“殿下。”她微微晃了一下,仿佛不胜酒力,抬手轻按额角:“末将…有些晕眩,恐是旧伤未愈,又贪了杯中之物。请殿下恕罪,容末将先行告退。”
刘濯正被一群阿谀奉承的官员围着,红光满面地接受赞美。
闻声转头,见陆小北脸色苍白:“快!来人!”刘濯立刻吩咐:“用本王的轿子送陆校尉回府!林院判,你随行照看!”

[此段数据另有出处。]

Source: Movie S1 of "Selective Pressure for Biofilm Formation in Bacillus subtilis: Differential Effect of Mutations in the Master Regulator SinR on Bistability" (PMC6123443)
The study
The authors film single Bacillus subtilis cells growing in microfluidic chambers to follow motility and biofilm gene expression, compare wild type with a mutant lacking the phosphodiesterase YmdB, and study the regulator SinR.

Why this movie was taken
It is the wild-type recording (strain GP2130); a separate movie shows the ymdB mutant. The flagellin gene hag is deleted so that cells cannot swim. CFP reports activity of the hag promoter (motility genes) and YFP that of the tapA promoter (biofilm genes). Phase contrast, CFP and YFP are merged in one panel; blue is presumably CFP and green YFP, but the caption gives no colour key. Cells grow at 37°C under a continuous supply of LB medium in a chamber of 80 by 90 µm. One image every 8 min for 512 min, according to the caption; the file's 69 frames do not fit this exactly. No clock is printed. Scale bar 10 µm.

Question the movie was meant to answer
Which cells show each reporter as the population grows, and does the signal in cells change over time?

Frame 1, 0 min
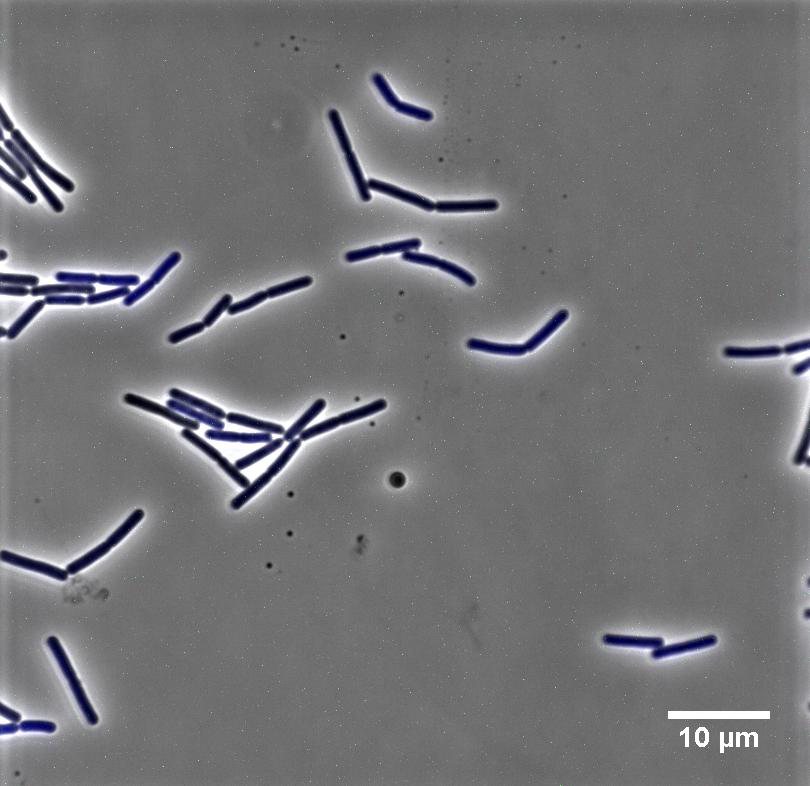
These *Bacillus subtilis* cells are genetically identical, yet each can commit to motility or to matrix production. In other work, the sigma factor SigD drives *hag*, the flagellin gene, while SinR represses the matrix operon that begins with *tapA*. SinI can antagonise SinR, and SlrR, when it accumulates, binds SinR, lifting matrix repression and helping shut down motility genes, so the circuit behaves like a switch. YmdB is needed for normal biofilm gene expression. Here CFP reports *hag* promoter activity and YFP *tapA* activity; because *hag* itself is deleted, cells cannot swim and relatives stay close enough to follow. Fresh LB keeps the population growing, so the test is whether cells switch programmes without the starvation of a crowded culture.

At the start, the population is sparse and growing, as pairs and short chains of rods with visible division constrictions show. The *hag* reporter is on in most cells but graded: some are clearly bright and others almost dark, even within one cluster. Joined sisters often match, probably because they inherited similar reporter protein and regulatory state. No cell shows detectable *tapA* signal, so matrix genes appear off, although weak expression could be hidden in this merged image.

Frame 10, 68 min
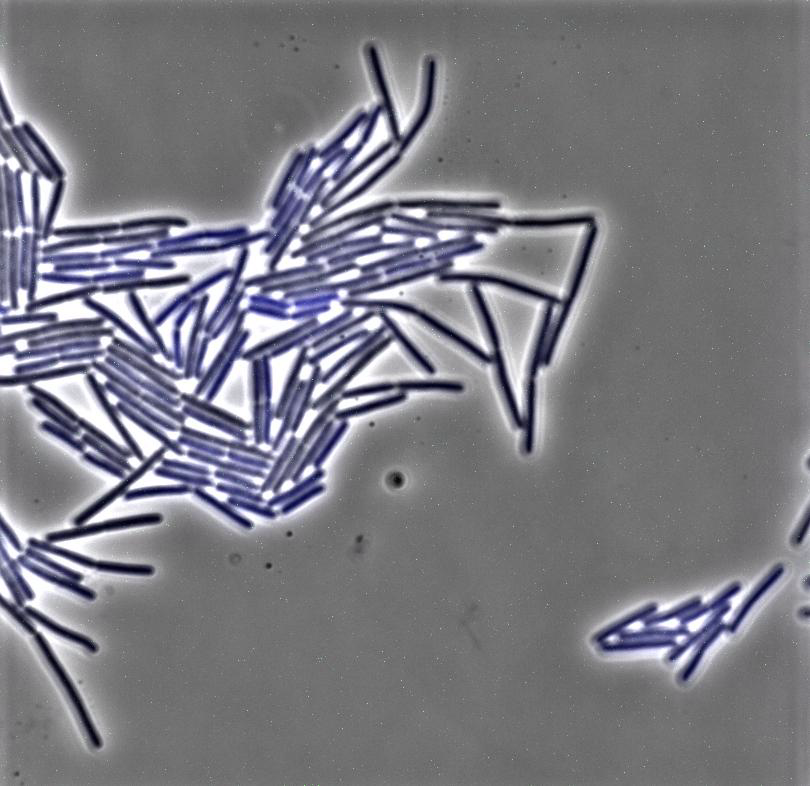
The population is in fast, well-fed growth, and motility is still the only programme visible, but families now part company in how strongly they run it. The isolated pair near the chamber's far side becomes a patch of about ten rods in 68 min, a doubling time of very roughly half an hour. As rods divide, sisters hinge at the shared pole into a V, then often fold side by side. Without flagella, descendants stay where they were born, so growth pushes separate families together into one patchwork colony.

Three families that start with nearly equal *hag* signal diverge. The isolated patch keeps about four fifths of it, while the two V-shaped outer families fall to a little over a third. Growth alone would dilute inherited CFP about fourfold, so the patch must be making more, whereas the V-shaped families have probably cut *hag* expression sharply and are mainly diluting what they inherited. All three divide under the same LB flow, so an inherited regulatory state is a likelier cause than medium. Bright and nearly dark groups also adjoin inside the colony; packing and focus make small differences there unreliable. No cell shows clear *tapA* signal, so crowding has not yet visibly triggered matrix expression.

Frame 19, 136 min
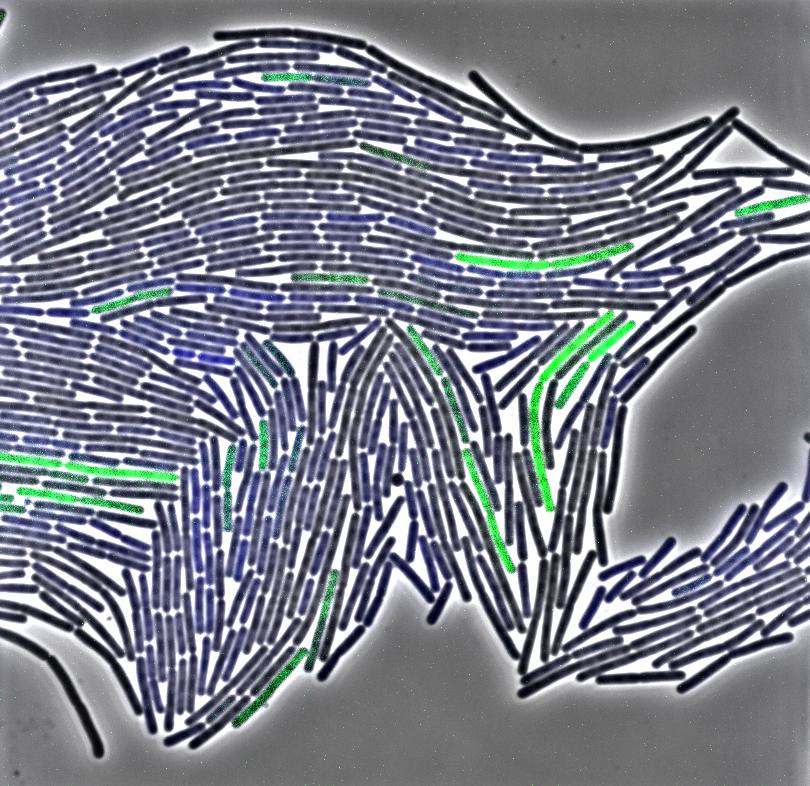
A few cells have now switched on matrix genes while most of their neighbours have not. *tapA* signal is first faintly visible at 83 min and clear by 90 min, in one cell of a dim-*hag* outer family, then appears in scattered families through 136 min. Once on, it climbs quickly: a cell in the upper band goes from faint at 105 min to bright by 113, and is now a bright joined pair. Since growth dilutes YFP, that rise means strong ongoing synthesis, as expected if SinR repression gives way abruptly, probably through SlrR feedback.

Cells touching these stay off under the same LB flow, and switching occurs both inside the colony and at its edge, so crowding or starvation alone cannot explain it; chance within each cell probably contributes. Joined relatives are often on together, suggesting inherited state. The brightest *tapA* cells show little *hag* signal, while some faint ones still carry CFP, perhaps left over from motility. They often remain end to end in chains, consistent with low SigD, which in other work drives the wall enzymes that separate sisters.

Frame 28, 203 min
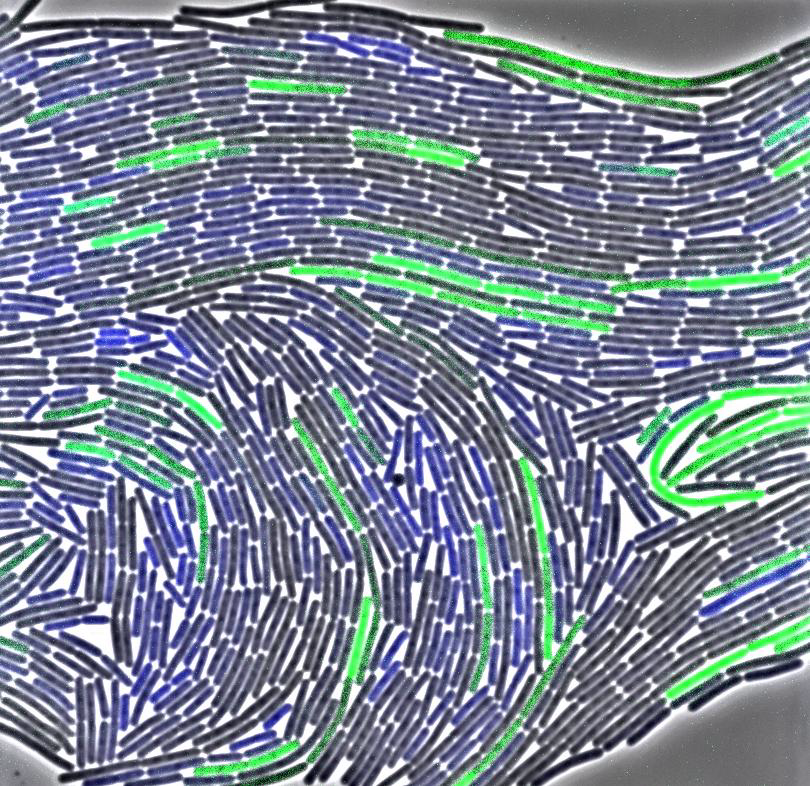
Matrix expression is now both spreading and, in some cells, ending: *tapA* behaves as a temporary state rather than a one-way commitment. Of the bright pair in the upper band, one sister fades from about 158 min and its descendants are dim at 203 min, while the other's line stays bright. If YFP is stable, promoter shutdown plus dilution by growth could explain the fall. Sisters therefore diverge despite shared inheritance and medium; SlrR is unstable in other work, so the SinR–SlrR switch may reset by chance.

New cells keep turning on. An outer chain dark for both reporters brightens gradually from 151 min, whereas a cell inside a *hag*-bright family goes from faint at 166 to bright by 181 min, so low *hag* activity in the family is not required.

Bright *tapA* lines grow as linked chains, one buckling into a hairpin as the free space closes. Many *hag*-bright cells are short, separated, jumbled rods, consistent with SigD-driven separation.

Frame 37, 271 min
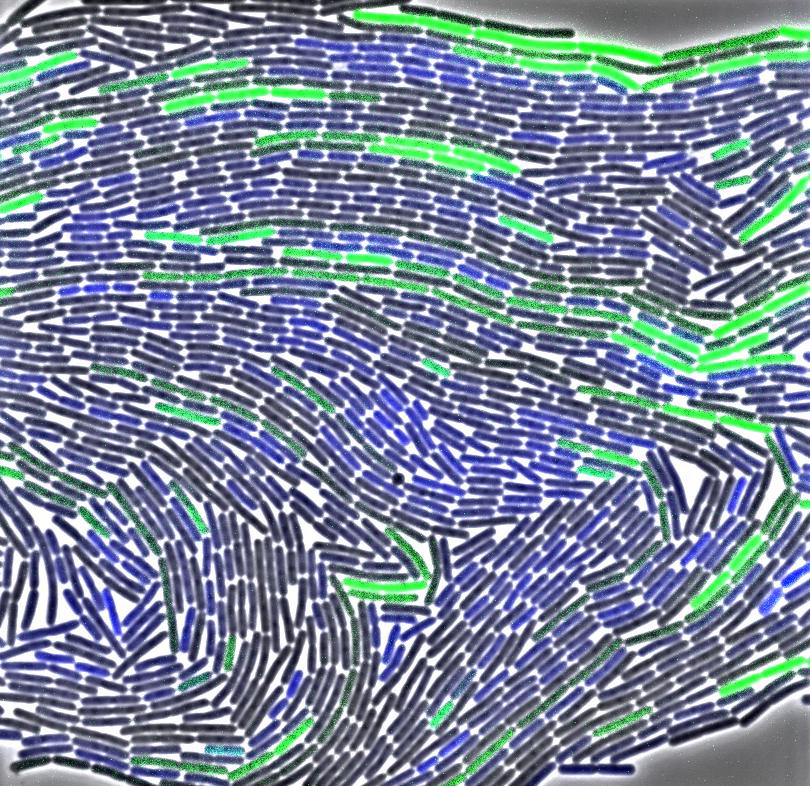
Matrix expression keeps turning over in single cells while the population goes on growing, so *tapA*-on cells remain a minority. The two bright chains in the upper band hold their signal to about 226 min, then much of their length fades by 271 min, while cells at one end stay bright. In the lower colony, one linked chain becomes a string of bright and dim cells: a middle stretch dims by 241 min while its neighbours stay bright. Neighbours in one chain share ancestry and LB flow, so the SinR–SlrR switch probably resets independently in each cell.

New activation offsets these losses: an upper-band cell appears faintly at 248 min and is bright by 271, and the chain on the upper colony edge brightens further.

Growth is not steady. The colony's expansion drops to roughly half between 218 and 248 min and partly recovers by 256-271. Average *hag* signal rises by about a third from 226 to 256 min, most visibly in the central patch, then levels off, so slower dilution of CFP probably contributes alongside continued synthesis.

*tapA* chains bend into sharp folds at cell junctions, suggesting partners remain attached. The hairpin family is carried out of view, so its loss is not shutdown. No fading *tapA* line clearly regains *hag* yet.

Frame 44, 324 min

目光扫过小北受伤的肩头,又补充道:“开本王私库,取那支百年老山参,给陆校尉补身!”
“谢殿下。”
小北垂首,任由两名内侍小心翼翼搀扶住她未受伤的左臂。
脚步虚浮,身体大半重量倚在旁人身上,每一步都走得艰难,好像真是不胜酒力,醉成一滩烂泥。
轿子在寂静的新府门前落下。
府邸是临时拨付的,不大,清冷。
内侍将“人事不省”的陆小北扶进内室卧榻。
林之蕃搭脉片刻,眉头微蹙,脉象沉涩,气血两亏是真。
但这“醉意”
他不动声色地开了张温补安神的方子,又叮嘱了侍立一旁的王五几句,便离开了。
房门一关,室内陷入沉寂。
榻上的人倏然睁眼,眸中哪里还有半分醉意?
只剩急迫。时间不多了!庆功宴是李章放松警惕的最佳时机!
猛地坐起,动作牵扯到肩胛伤口。蹙眉,额角瞬间渗出冷汗。